(Stored entries)

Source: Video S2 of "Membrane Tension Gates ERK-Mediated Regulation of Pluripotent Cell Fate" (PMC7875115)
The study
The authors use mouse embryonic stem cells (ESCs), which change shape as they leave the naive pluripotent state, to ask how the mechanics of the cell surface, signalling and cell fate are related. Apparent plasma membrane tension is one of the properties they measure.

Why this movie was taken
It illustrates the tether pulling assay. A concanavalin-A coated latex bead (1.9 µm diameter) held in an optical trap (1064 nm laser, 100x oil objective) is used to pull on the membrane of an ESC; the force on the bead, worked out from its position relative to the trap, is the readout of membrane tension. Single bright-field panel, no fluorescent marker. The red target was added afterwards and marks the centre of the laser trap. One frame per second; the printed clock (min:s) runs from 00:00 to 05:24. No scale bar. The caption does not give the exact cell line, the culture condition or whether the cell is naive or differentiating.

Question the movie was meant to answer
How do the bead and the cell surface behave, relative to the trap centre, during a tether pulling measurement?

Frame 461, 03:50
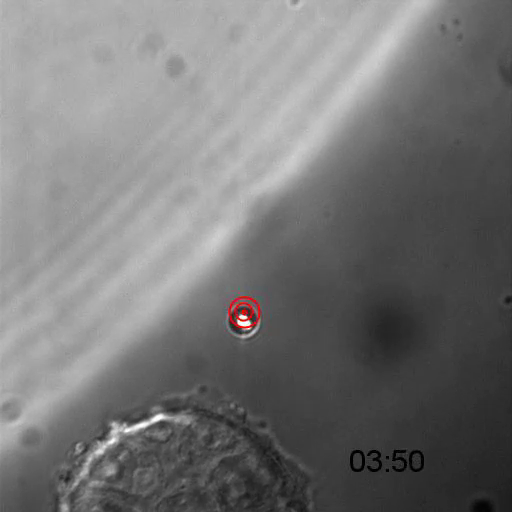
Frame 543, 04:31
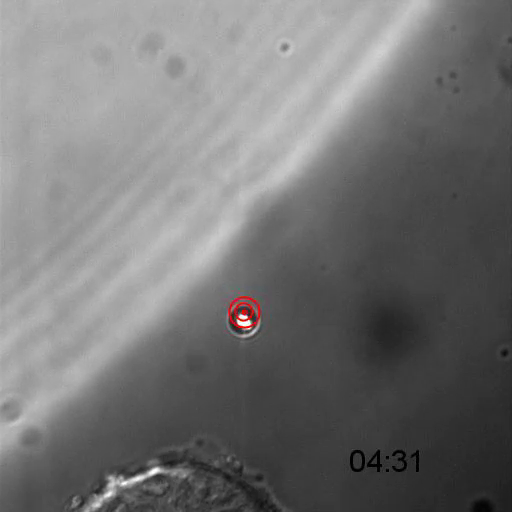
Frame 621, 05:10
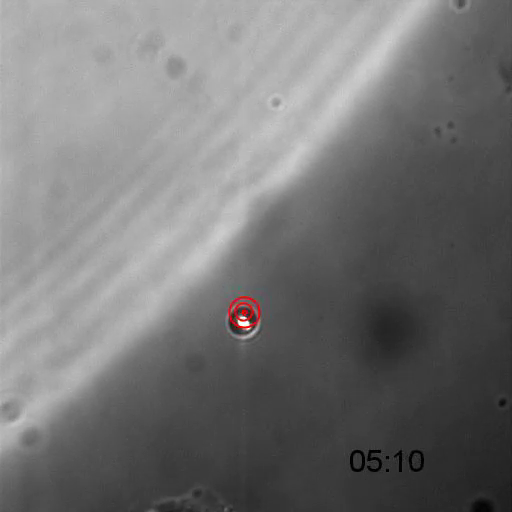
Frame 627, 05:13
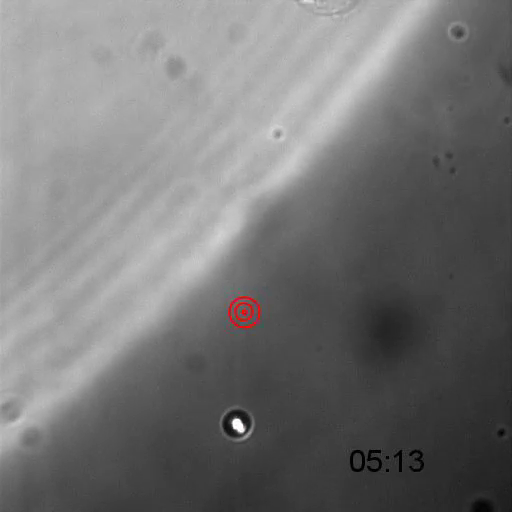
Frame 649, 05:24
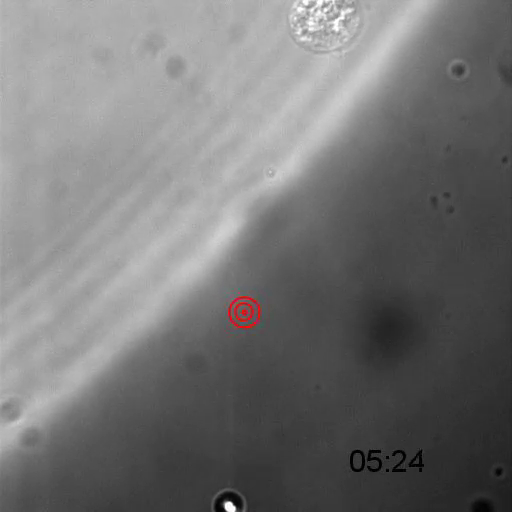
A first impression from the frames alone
Recoil toward the cell is slow, decelerates and stops well short of the surface. Frames: after 05:10 the bead closes on the cell by about 4 µm in 3 s, judged against chamber specks. It slows to about 0.1 µm/s by 05:24, after roughly 6.5 µm of an estimated 10 µm tether. Known: water drag on a 1.9 µm bead at these speeds is only hundredths of a piconewton, far below usual tether forces. Inference: lipid returning past membrane proteins and cortical anchors may limit retraction, so free recoil could measure membrane flow resistance with the trap off. A slack or actin-containing tether, coverslip friction or residual trapping could also slow the bead.

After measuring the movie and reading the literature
Freed bead drifts back slowly toward the cell
In one recorded event, a bead on a membrane thread left the laser trap and crept back toward the stem cell over about 14 seconds, far more slowly than water drag alone would require, but the movie cannot show what held it back.

One event in one movie. At 05:10 a bead on a tether about 200 s old leaves the trap and moves toward a mouse embryonic stem cell. The tests that would decide why (repeat releases, labelled actin, actin or linker perturbation, known bead height) cannot be run here, so the cause is untested.

The motion is real. The stage is moving, so I measured against attached specks, which follow the cell within about one pixel. The bead closes on the cell at about 2.2 um/s in the first second and about 0.05 um/s at the end, covering about 7.5 um of about 12.5 um in 14 s (scale assumed). The first reader's numbers hold, but 'stops' is not shown: the bead reaches the picture border and may still be creeping. A bead-like particle in the chamber moves with the stage and not toward the cell. The line that looks like a tether is mainly camera smear.

Water drag is hundredths of a piconewton, so that is the net pull on the bead, although the trap offset just before release suggests some 76 pN (rough). The first reader proposed that lipid returning past anchors sets the speed. In theory this is incomplete: a fluid tube that shortens without draining widens and still pulls with tens of piconewtons. Something in the tether may bear compression, or the tether lost its load another way. F-actin is a candidate, since tethers from mouse ESCs fill with it over about 150 s (PMC8960877).

Three measurements weaken that. In the last 53-s hold the offset falls smoothly by about one pixel, without the load-and-fail peaks of actin-loaded axon tethers. About a quarter of the tether was drawn in the last 8 s. The sideways jitter that would place the bead in free fluid matches only one of three floating-looking objects significantly, and along y the attached specks match as well, so glass contact stays possible. The smooth force decay and the force rise during pulling fit friction at the tether base, which may act together with actin.

The paper plots static trap force (Figs 1E, 2B, 2H, 3B, 4D, 4G) and shows one still after release without comment (Fig. S1E). The two other movies hold no bead. Slow tether retraction and actin-filled tethers are known; what is left as new is a single recoil trace. The deciding test is deliberate release, repeated after short and long holds, with actin labelled and with latrunculin.

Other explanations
Lipid return resisted by membrane-cortex anchors alone (first reader), about 25%. For: offset relaxes smoothly in the hold, as flow resistance would give; it rises 1.76 px (about 15 pN) as the stage speeds up to 5-10 px/s, an apparent pulling friction near 25 pN s/um, the same order as 60-76 pN over 2-3 um/s of recoil. Against: cannot by itself explain near-zero tip force with about 5 um of tether left (theory).
Slack or partly broken tether, about 15%. For: net force on the bead is tiny; late restraint looks weak. Against: early motion is directed at the cell at 2 um/s.
Bead rubbing on coverslip or gelatin, about 10%. For: height unknown; sideways jitter matches only 1 of 3 floating-looking objects. Against: sideways jitter does not match attached specks (-0.26); bead image nearly unchanged (match 0.97 or better). Not excluded.
Residual laser, about 5%. Against: 7.5 um of travel away from the trap. Shut-off and pull-out cannot be told apart.
Bulk flow, stage or tracking artefact, <5% for the main recoil; flow does contaminate late steps.
Wrong clock: positions were recorded every 90 ms (Methods), shown every second (caption). If recoil were 11 times faster, net bead force is still only about 0.3 pN.

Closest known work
Nearest: PMC8960877 (opened): tethers pulled from mouse ESCs and other cells fill with F-actin over about 150 s, coil, and pull harder than bare tethers. Same: cell type and assay. Different: bead held by the trap or glued to glass; no free recoil in the passages read. What is left as new is one unlabelled free-recoil trace.
PMC13578904 (opened): actin enters axon tethers, with load-and-fail force peaks after about a minute in at least 50%; trap on. Our hold shows no such peaks.
PMC3701085 (opened): F-actin in tethers of all cell types tested; static forces.
PMC11580022 (opened): membrane flow is resisted mainly by the cytoskeleton, cell-type dependent; supports the friction rival.
PMC8230032 (opened): neutrophil tether review; tethers viscoelastic, long ones retract given time.
Shi et al. 2018 is known only through the citation in PMC11580022. Older tether-release papers are not reachable here and may hold the same measurement.

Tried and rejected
Faint line as visible or second tether: mainly smear. Stage motion as cause: rejected. Common drift of suspended objects in the early phase: rejected on one particle. Telling mechanisms apart by curve shape: failed. Tension from thermal sideways jitter: dropped, jitter may be fluid motion. y jitter as evidence of suspension: withdrawn, the attached trio correlates too. Actin load-and-fail peaks during the hold: looked for, not found; smooth relaxation instead, and steps of about 1 px are detectable since the 1.76 px rise during pulling was seen. Small upper speck and arriving cell in early frames: tracking unreliable, not used. First full-ring bead fit correlated poorly (0.6), replaced by a check.

**TASK INSTRUCTIONS**
Using the records above, say how many lines contain the word "relative". Write the number alone.

**WRITTEN REPLY**
2